→ What is being asked
The records below hold a stretch from the line with "How do the number, arrangement" through the line with "Continued from: Frame 699, 29.83 min"; return exactly those lines, ends included, and nothing more.

Data items:
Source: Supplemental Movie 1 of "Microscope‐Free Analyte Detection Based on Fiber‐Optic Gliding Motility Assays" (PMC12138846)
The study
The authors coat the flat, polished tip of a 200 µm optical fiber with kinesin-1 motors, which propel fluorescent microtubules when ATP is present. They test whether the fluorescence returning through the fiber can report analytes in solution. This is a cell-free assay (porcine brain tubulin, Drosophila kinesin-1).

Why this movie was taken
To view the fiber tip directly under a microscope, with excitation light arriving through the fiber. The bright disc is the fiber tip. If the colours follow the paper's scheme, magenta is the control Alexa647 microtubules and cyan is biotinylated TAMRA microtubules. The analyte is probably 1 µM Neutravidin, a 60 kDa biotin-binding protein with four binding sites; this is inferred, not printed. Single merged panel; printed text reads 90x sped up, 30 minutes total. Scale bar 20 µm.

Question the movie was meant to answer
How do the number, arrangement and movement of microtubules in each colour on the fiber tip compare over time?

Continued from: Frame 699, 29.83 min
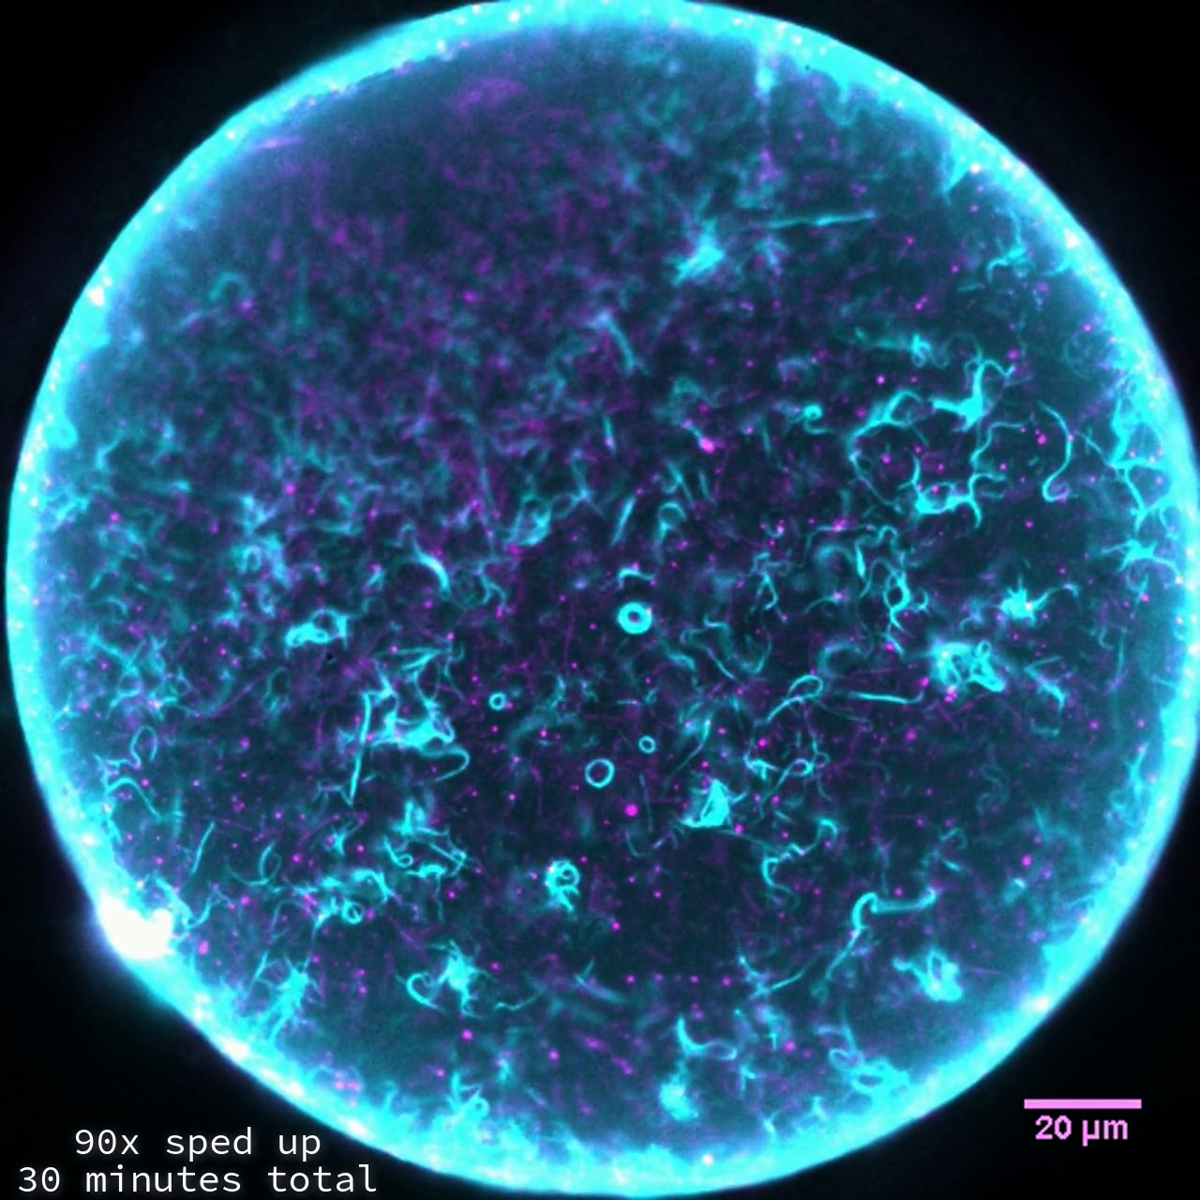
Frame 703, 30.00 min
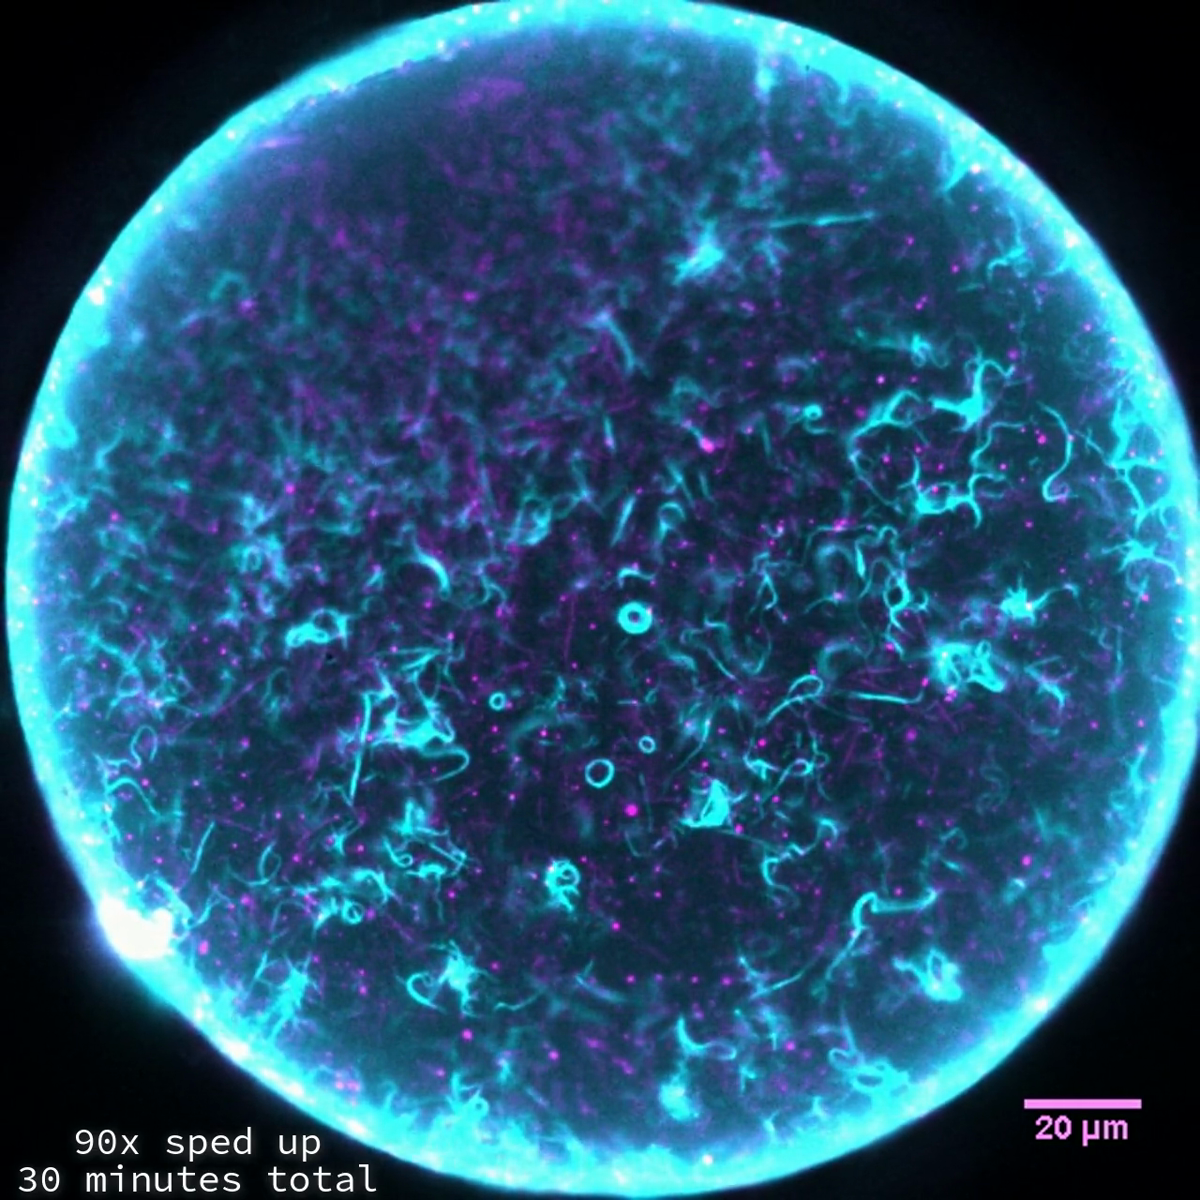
The TAMRA network stays arrested over these last ten seconds, long enough for unhindered kinesin-1 to carry a filament several micrometres. The annulus, the three smaller rings, the taut framework and the large clumps all keep their outlines, so motor pull is still probably balanced by Neutravidin-biotin links or other anchors. Ring rotation remains unresolved.

Alexa647 filaments behave less uniformly. Short segments near the lower edge change or disappear, and the fine mesh between the annulus and the bare patch differs, which fits residual gliding, although soft focus there limits tracking. However, one faint, straight Alexa647 filament just beside and below the annulus keeps its place throughout, so it is probably held by inactive motors or surface defects. My earlier contrast between a moving control and an arrested sensor was therefore too clean: some control filaments also stall, but without forming the rings and clumps that most strongly suggest crosslinking.

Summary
Anchored kinesin-1 uses ATP to slide microtubules across the fiber tip. If the paper's labels apply, TAMRA filaments carry biotin that Neutravidin can bind, while Alexa647 filaments do not. Bound analyte can slow kinesin as a roadblock (PMC12100704) and, with four binding sites, can link filaments. Motors would then bend and gather held filaments, and links would keep the new shape.

Both populations began as a dense shared mesh (0 min). By 1.8–3.3 min, TAMRA filaments had gathered into cords, hooks and coils, while Alexa647 stayed a fine, changing mesh. From 6 to 14 min, TAMRA condensed into rings and knots, although some cords broke and one small ring opened. Alexa647 meanwhile piled up along a bare patch. At 14.3 min an abrupt shift of the fiber came with rearranged loose strands, through mechanical disturbance or a recording pause. The pile-up collapsed at about 18.0–18.6 min and was almost gone by 20 min. From about 22 min the TAMRA core was nearly arrested; one loop still pushed outward until about 24 min. Some Alexa647 filaments moved to the end, but their mesh had thinned.

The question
The movie answers this partly. Arrangement is clear: the populations share a mesh at 0 min, TAMRA is cords and coils at 3.33 min, and rings and clumps hold from 14.27 to 30 min, while Alexa647 never coils. Movement is moderately clear: TAMRA changes more slowly than Alexa647 from the first minute and becomes mostly fixed, while Alexa647 keeps rearranging, though puncta and at least one filament stall. Number is weakest: filaments cannot be counted. Alexa647 signal falls by more than half between 4.5 and 29 min, while persistent stuck puncta lose only about a tenth, so most of the fall is filament loss or redistribution rather than bleaching. TAMRA condensation hides its filament number. The companion single-label movie, probably Alexa647 only, also loses most of its visible filaments over 30 min and shows no such rings or clumps. Control thinning therefore does not need the sensor, whereas coiling probably does. Without an analyte-free two-colour movie, and with dye and analyte identities inferred, selective crosslinking or roadblocks are supported, not proven.

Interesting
1. TAMRA rings about 3–6 µm across persist from roughly 6 min to the end, although another ring opened. Link number may set their stability (moderately sure). One oval ring tilted by 30° near 14 min, fluctuated in shape, and was fixed by about 22 min, so true rotation is unproven. Varying biotin density or Neutravidin dose would test stability; sparse speckle labelling would show rotation.

2. Mainly Alexa647 filaments pile up beside the bare patch, then vanish within about two minutes. Filaments may stall where motors end, while held TAMRA cannot travel there (accumulation sure, mechanism a guess). Patterned motor-free zones, with and without analyte, would test this; focal stacks and controlled flow would show whether filaments detach.

3. The Alexa647 mesh thins while TAMRA clumps and Alexa647 puncta remain. Crosslinking may retain the sensor by giving each assembly more motor contacts, while single filaments detach or break (thinning sure, cause unsure). That would change the control-to-sensor ratio independently of any change in light collection. Swapping dyes, omitting analyte, and sampling released filaments would separate these causes.

→ Reply to the task
How do the number, arrangement and movement of microtubules in each colour on the fiber tip compare over time?

Continued from: Frame 699, 29.83 min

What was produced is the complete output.